TSMC Aktie: 56 Milliarden für Ausbau 2026

TSMC treibt mit Rekordausgaben von 56 Milliarden Dollar und neuen Allianzen die Chip-Entwicklung voran. Die Aktie profitiert vom anhaltenden KI-Boom.

Die Kernpunkte:
  • Rekordinvestition von 56 Milliarden Dollar
  • Neue Allianz mit Nvidia für KI-Chips
  • Forschung an 2D-Materialien mit ASML
  • Aktienkurs steigt um über ein Prozent

TSMC zementiert seine Vormachtstellung im globalen KI-Boom. Mit massiven Investitionen und neuen Allianzen will der Branchenprimus die Konkurrenz auf Distanz halten. Die Strategie ist klar: Wer die kleinsten Chips baut, beherrscht den Markt.

Allianz für die Chip-Zukunft

Der Konzern vertieft dafür die Zusammenarbeit mit Nvidia. Beide Unternehmen nutzen beschleunigtes Computing und künstliche Intelligenz für die Chipfertigung. Das Ziel ist eine höhere Effizienz bei der Lithografie und der Defekterkennung im Nanometerbereich.

Parallel dazu forscht TSMC mit ASML und Imec an neuen Materialien. Sie haben einen Weg gefunden, atomdünne 2D-Materialien in die Massenproduktion zu überführen. Das könnte die Leistung künftiger Transistoren massiv steigern.

Auch in den USA baut TSMC seine Präsenz aus. Ein Vertrag über zehn Jahre mit Amkor Technology sichert Kapazitäten in Arizona. Dort entsteht eine große Anlage für das Packaging von KI-Prozessoren.

Expansion und Wettbewerb

Einige Tech-Riesen prüfen derweil alternative Zulieferer. Sie wollen Abhängigkeiten reduzieren und Engpässe vermeiden. Bisher bleibt TSMC jedoch der wichtigste Partner für High-End-Chips.

Für das Geschäftsjahr 2026 plant das Management Rekordausgaben. Rund 56 Milliarden US-Dollar fließen in den Ausbau der Kapazitäten. Der Fokus liegt dabei auf der 2-Nanometer-Technologie.

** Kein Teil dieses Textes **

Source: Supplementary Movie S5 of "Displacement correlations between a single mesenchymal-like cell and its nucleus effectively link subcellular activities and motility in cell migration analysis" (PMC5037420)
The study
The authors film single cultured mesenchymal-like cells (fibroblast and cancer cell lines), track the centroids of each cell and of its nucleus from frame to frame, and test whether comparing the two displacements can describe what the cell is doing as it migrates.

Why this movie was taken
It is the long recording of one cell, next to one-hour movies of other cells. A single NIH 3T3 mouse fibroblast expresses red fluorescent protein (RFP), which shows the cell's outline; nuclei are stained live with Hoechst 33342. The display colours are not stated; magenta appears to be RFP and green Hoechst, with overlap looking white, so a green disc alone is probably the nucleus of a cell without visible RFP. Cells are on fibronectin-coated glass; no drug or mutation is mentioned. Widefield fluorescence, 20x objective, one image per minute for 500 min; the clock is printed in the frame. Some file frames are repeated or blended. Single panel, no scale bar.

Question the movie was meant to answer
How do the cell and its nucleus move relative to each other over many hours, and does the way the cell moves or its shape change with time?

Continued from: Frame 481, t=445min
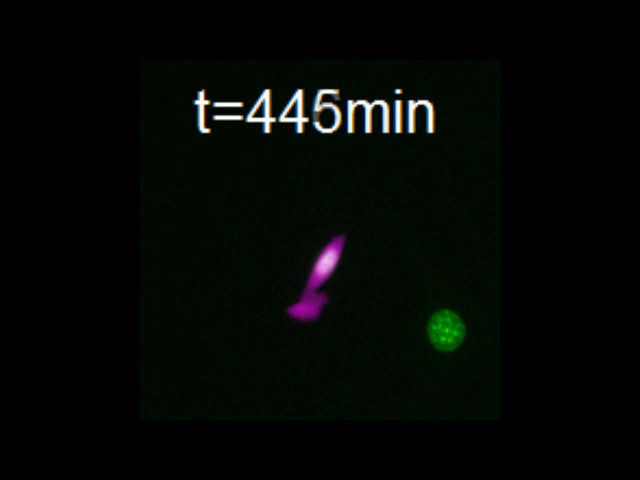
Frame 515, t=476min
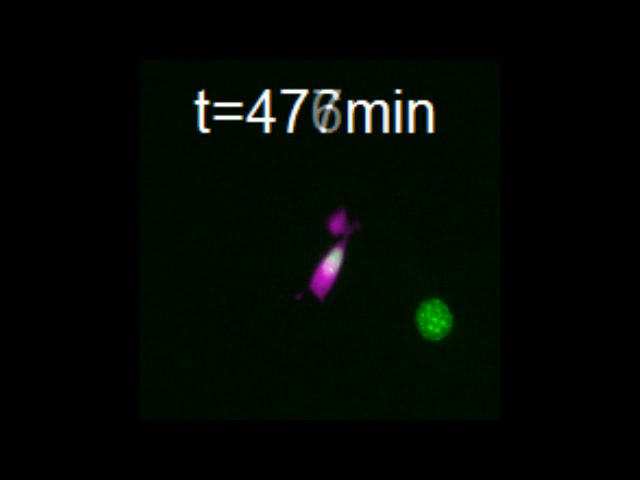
The fibroblast fails to follow its broad lobe: protrusion switches between its two ends, so the last note's renewed reversal was premature. At 450 min the neck to the lobe has filled, suggesting cytoplasmic inflow. By 455 the lobe has shrunk to a strand while a dim bulb appears at the opposite end. That bulb thins by 460 and withdraws by 466, as a new bulb-tipped arm extends from the lobe end. At 471 neither end protrudes far, then by 476 the opposite end sends out a bulb and a thin side branch. This fits the alternation idea better than the preceding half hour did; the ends may compete for actin machinery, or weak adhesions may give way under contraction.

The nucleus follows the lobe for about a quarter of its length until 450 min, as its neck fills, then wanders by no more than that until 471. It then moves about a quarter of its length toward the new bulb, as the lobe end retracts. A background speck stays in place, so these small reversals belong to the cell; forward pulling or rear contraction could drive them. An isolated bead near the retracting end may be a drained arm's remnant.

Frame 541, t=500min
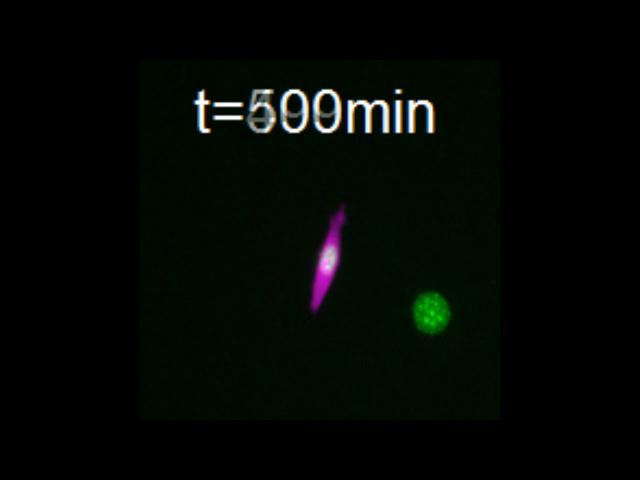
The fibroblast keeps trading protrusion between its two ends without travelling, so the recording closes with an elongated cell that has no lasting front. By 480 min the branched end has shifted its bulb to the side branch. That end then collapses to a point by 485, as a splayed lobe grows at the opposite end. The lobe's neck fills by 488, but its outline breaks into fingers that thin to strands by 492 and are gone by 500, so cytoplasmic inflow does not secure an arm. The first end regrows by 492, before the lobe's strands withdraw, so for a few minutes both ends are extended. The opposition between the ends is therefore loose: competition for actin machinery would fit, but so would two ends that protrude independently over weak adhesions.

The nucleus shifts about a fifth of its length toward the lobe by 488, then returns as the other arm regrows. The neighbour's nucleus creeps steadily without reversing, so drift cannot explain this; opposing pulls could.

Compared with its broad, polarised early travel, the late cell is slender, with about a third less visible spread area than at 146 min, and it protrudes often for little transport. Weaker adhesion or accumulated light damage might explain this change, but neither is tested.

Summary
The fibroblast couples protrusion, adhesion, contraction and nuclear transport, but only intermittently. Compact and nearly still at 0–10 min, it extended diverging arms by 66 min while its nucleus, at first slow, caught up. By 101 min it was stretched across its path. One arm had become a tail by 146 min, and until about 187 min rear withdrawal and nuclear advance were largely coordinated, with one abrupt tail release at about 151–154 min that left a cell fragment on the substrate. From 212 to 334 min competing arms reshaped the cell with little nuclear transport. A run toward the former rear at 347–384 min then gave way to protrusion at both ends of a spindle until 500 min. The likely machinery is actin outgrowth, integrin grip and myosin contraction, none of it labelled.

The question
Answered for this one cell. The nucleus ended its outward travel about 5.6 nuclear lengths from its start by about 226 min, then came back about 3.2 lengths by 402 min. The return is real: the fragment left by the tail shifted by no more than a quarter of a nuclear length between 160 and 370 min, and not in the return direction. A fainter background speck stayed fixed at other times.

Cell and nucleus keep no fixed relation. Up to about 215 min, and again at 334–384 min, the displacements of the cell and nuclear centroids over ten minutes are closely matched in direction (correlation above 0.9), and the nucleus moves about 0.7–1.3 times as far as the cell. At 215–334 min and after 384 min the match is looser (about 0.6–0.8). By 445–500 min the nucleus moves only about 0.4 times as far, because short-lived arms swing the cell's centre while the nucleus stays near its place. Most nuclear travel falls in two runs, 146–187 and 347–384 min, at roughly 3.5 nuclear lengths per hour, against about 0.2 at 212–274 min.

Shape changes too: the cell goes from about 1.2 times longer than wide to about 3.6 times, and its visible area falls by about a third from 146 min. One cell cannot show how general this is.

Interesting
Tail and nucleus accelerated in the same minute, near 151 min, and RFP residue stayed at the old tip. Rear tearing could have freed the nucleus, or contraction or frontal pulling could have acted on both. I am confident of the coincidence and residue, but it is one event at one-minute sampling. Filming every few seconds, cutting the tail by laser, or blocking LINC complexes with dominant-negative KASH would separate these.

Arms drain to threads or beads, and some refill (384–398 min). Tip adhesions may outlast cytoplasmic supply, keeping abandoned arms reusable. I am confident of the thinning and moderately so of refilling, since a new arm could follow the old path. Membrane and paxillin reporters with TIRF would test it.

After about 384 min protrusion seemed to trade between the ends, but the reach of the two ends is only weakly opposed, and not clearly more than chance. Competition for actin regulators, or independent ends with weak adhesion, perhaps through light damage, both remain possible. Rac activity imaging, and starting cells at different light doses, would help.

A bright RFP patch at 129–130 min, and a ring closing to a disc at 170–172 min, flared in the front half. They may be circular dorsal ruffles, known in NIH 3T3 cells [PMC4289068], or passing fluorescent particles. I am unsure; an actin reporter with fast imaging would decide.

Die Börse honoriert diesen Kurs. Die Aktie stieg heute um 1,19 Prozent auf 382,00 Euro. Innerhalb eines Jahres hat das Papier seinen Wert damit mehr als verdoppelt.

Die Skalierung der nächsten Generation namens A14 wird zum entscheidenden Faktor. Erste Kunden wie Marvell haben bereits Pläne für diese 1,4-Nanometer-Chips bestätigt. Damit setzt TSMC die Messlatte für die gesamte Halbleiterbranche erneut ein Stück höher.